In computer science, automatic programming is a type of computer programming in which some mechanism generates a computer program,[circular definition] to allow human programmers to write the code at a higher abstraction level.

There has been little agreement on the precise definition of automatic programming, mostly because its meaning has changed over time. David Parnas, tracing the history of "automatic programming" in published research, noted that in the 1940s it described automation of the manual process of punching paper tape. Later it referred to translation of high-level programming languages like Fortran and ALGOL. One of the earliest programs identifiable as a compiler is named Autocode. Parnas concluded that "automatic programming has always been a euphemism for programming in a higher-level language than was then available to the programmer."

Program synthesis is one type of automatic programming where a procedure is created from scratch, based on mathematical requirements.

Origin

Mildred Koss, an early UNIVAC programmer, explains: "Writing machine code involved several tedious steps—breaking down a process into discrete instructions, assigning specific memory locations to all the commands, and managing the I/O buffers. After following these steps to implement mathematical routines, a sub-routine library, and sorting programs, our task was to look at the larger programming process. We needed to understand how we might reuse tested code and have the machine help in programming. As we programmed, we examined the process and tried to think of ways to abstract these steps to incorporate them into higher-level language. This led to the development of interpreters, assemblers, compilers, and generators—programs designed to operate on or produce other programs, that is, automatic programming."

Generative programming

Generative programming and the related term metaprogramming are concepts whereby programs can be written "to manufacture software components in an automated way" just as automation has improved "production of traditional commodities such as garments, automobiles, chemicals, and electronics."

The goal is to improve programmer productivity. It is often related to code-reuse topics such as component-based software engineering.

Source-code generation

Source code generation is the process of generating source code based on a description of the problem or an ontological model such as a template and is accomplished with a programming tool such as a template processor or an integrated development environment (IDE). These tools allow generating source code via any of various means.

Modern programming languages are well supported by tools like Json4Swift (Swift) and Json2Kotlin (Kotlin).

Programs that could generate COBOL code include:

These application generators supported COBOL inserts and overrides.

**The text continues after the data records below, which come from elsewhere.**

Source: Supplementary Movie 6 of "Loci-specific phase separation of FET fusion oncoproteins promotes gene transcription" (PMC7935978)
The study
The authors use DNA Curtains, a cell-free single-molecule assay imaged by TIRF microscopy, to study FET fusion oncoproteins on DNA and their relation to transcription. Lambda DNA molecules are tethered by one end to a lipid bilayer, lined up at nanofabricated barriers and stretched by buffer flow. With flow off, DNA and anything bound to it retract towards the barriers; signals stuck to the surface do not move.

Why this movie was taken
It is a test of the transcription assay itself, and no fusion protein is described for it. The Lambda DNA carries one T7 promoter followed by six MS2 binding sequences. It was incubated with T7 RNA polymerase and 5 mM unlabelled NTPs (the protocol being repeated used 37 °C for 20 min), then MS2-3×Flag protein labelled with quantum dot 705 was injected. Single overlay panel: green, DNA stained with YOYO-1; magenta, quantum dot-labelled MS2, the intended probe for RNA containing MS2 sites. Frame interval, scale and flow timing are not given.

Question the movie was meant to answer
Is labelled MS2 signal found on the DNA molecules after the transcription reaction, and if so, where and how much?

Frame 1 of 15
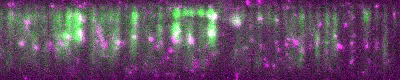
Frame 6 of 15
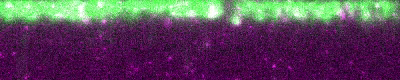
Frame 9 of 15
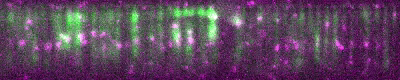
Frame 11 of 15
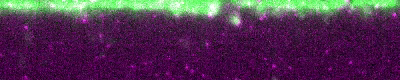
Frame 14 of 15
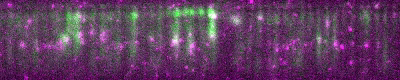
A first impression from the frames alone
MS2 row keeps one distance from the tether through two collapses, with no spread downstream. Seen: the row reappears at about the same distance in frames 1, 9 and 14 and leaves with the DNA in frames 6 and 11. Known: T7 polymerase is processive, so active complexes would be expected to spread downstream or run off. Inference: the probe is held by stalled or NTP-starved polymerase, by an R-loop near the cassette, or by direct binding of probe or polymerase to one DNA site.

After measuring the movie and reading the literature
RNA probe stays near one spot on DNA
In one field of stretched DNA imaged four times after a test-tube transcription reaction, about 20 RNA-probe dots per image sit in a loose row roughly two-thirds of the way along and come back there after each collapse, with only two to four candidate dots further along; what holds them there was not tested.

The tests that would show why the probe stays put (no nucleotides, no polymerase, no cassette, RNase, labelled polymerase) cannot be run on these files, and I found none with MS2 in the paper. What follows is one field, seen in four extended and two retracted images.

The row is real. In four of four extended images the MS2 signal peaks at row 43-44, with 20, 22, 20 and 18 dots in its band; retracted images leave one or two there. The dots are therefore on DNA. Between 42% and 83% find a partner in another image, against about 14% by chance, so many return but 17-58% are not recovered. After the first collapse matched dots sit about one row further out, while stuck dots hardly move. 'One distance' is thus true to about a row.

'No spread downstream' must be narrowed. Beyond the row there are 4, 3, 3 and 2 dots per image, against 3 and 4 false ones; a looser threshold gives 5, 3, 4 and 4 against 2 and 3. There is no clear excess, but a few dots recur downstream in the overlay and were not explained. Added static dots were recovered 90% of the time; blurred moving ones were not simulated. The row itself is several kilobases wide. Four to eight dots per image also lie upstream.

The position is compatible with the cassette, expected at about 0.69 of the DNA by inference from the oligo, cloning sites and insert. Yet two ways of finding strand ends give 0.74 and 0.63, distance hardly follows strand length (r 0.14), and the absolute distance of 6-7 micrometres falls short of 9.12.

My best guess, at even odds, is RNA held by halted T7 polymerase. A study of T7 transcripts on lambda curtains lost the RNA when polymerase was removed, which argues against a bare R-loop, but in another sample. Direct binding of probe to cassette DNA remains open. Nucleotide starvation fits only an inferred wash, since the reaction had 5 mM NTPs.

The paper already shows the row and its retraction in Supplementary Fig. 7f. I found no MS2 position plot or comment on downstream spread. No opened movie repeats the experiment. What is left is a modest count in one field, and a caution: dots retained on DNA do not by themselves measure completed transcription.

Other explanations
(1) MS2-quantum dot, alone or through polymerase, bound at the cassette without RNA: 0.25. For: a fixed site; no NTP-omitted MS2 control found; T7 polymerase can occupy its promoter without NTPs; upstream dots show some binding away from the transcribed region. Against: MS2 is an RNA binder; the paper's gel shift shows RNA binding but does not test DNA.
(2) R-loop without polymerase: 0.1. Against: deproteinised T7 transcripts did not stay on lambda in the other study. Not tested here.
(3) Shortened, snagged or coiled strand ends making the row: 0.1. For: some bright strands end near the row; fixed fraction not supported (r 0.14). Against: mean YOYO reaches half only at row 58.
(4) Surface-stuck dots: below 0.02. Against: 1-2 unmatched dots in the band when retracted.
(5) Other: remainder.
Not exclusive, about 0.3: elongated complexes downstream are missed because they swing or blur near the free end, or lie within the row's several-kb width. YOYO-1 slowing the polymerase is also possible and untested.

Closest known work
Nearest: PMC10783495 (opened). Same: T7 promoter in lambda DNA, T7 transcripts retained and imaged on DNA curtains, with the promoter position marked on kymographs; signal lost when polymerase is removed. Differs: Cy5-UTP not MS2, promoter near 13.8 kb, aim is replication collision; the passages read do not measure downstream spread.
PMC10195810 (opened): same group's review listing MS2 as a curtain read-out; no MS2 positions in passages read.
PMC9303389 and PMC6978322 (search openings only): bacterial polymerase staying on DNA when stalled or after termination.
Left as new: only a count in one field of MS2 puncta in the row against downstream (about 20 against 2-4 per image).

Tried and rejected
Surface-stuck dots: rejected by retracted images. Green bleed-through: regressed out, row persists. Stage drift: stuck spots shift 0.17 rows or less in y. Missed static spots downstream: 90% recovery at amplitude 80; an earlier crowded test at amplitude 25-60 recovered at most 36% and was uninformative. Strand ends: not fully rejected; r 0.14 argues against a row set by strand length but also against a fixed fraction. Movie 4 green spot detection found zero despite visible condensates, so it failed as a positive control and was dropped. Absolute micrometres: not relied on, scale uncertain. No tool calls remain to simulate blur or test recurrence of downstream dots.

A macro processor, such as the C preprocessor, which replaces patterns in source code according to relatively simple rules, is a simple form of source-code generator. Source-to-source code generation tools also exist.

Large language models such as ChatGPT are capable of generating a program's source code from a description of the program given in a natural language.

Many relational database management systems (RDBMS) provide a function that will export the content of the database as SQL data definition queries, which may then be executed to re-import the tables and their data, or migrate them to another RDBMS.

Some languages use annotations to generate source code and inject it. For example, this is done in Java and Kotlin using annotations, for example the Project Lombok library which runs at compile time with an annotation processor. There has been a C++ proposal to add token sequence injection using compile-time reflective programming (reflection).

Low-code applications

A low-code development platform (LCDP) is software that provides an environment programmers use to create application software through graphical user interfaces and configuration instead of traditional computer programming.

Vibe coding

Vibe coding is a software development practice assisted by artificial intelligence (AI) where the software developer describes a project or task in a prompt to a large language model (LLM) which generates source code automatically. Vibe coding may involve accepting AI-generated code without thorough review of the output, instead relying on results and follow-up prompts to guide changes.

The term was coined in February 2025 by computer scientist Andrej Karpathy, a co-founder of OpenAI and former AI leader at Tesla. Merriam-Webster listed the term in March 2025 as a "slang & trending" expression. It was named the Collins English Dictionary Word of the Year for 2025.

Advocates of vibe coding say that it allows even amateur programmers to produce software without the extensive training and skills required for software engineering. Critics point out a lack of accountability, maintainability, and an increased risk of introducing security vulnerabilities in the resulting software.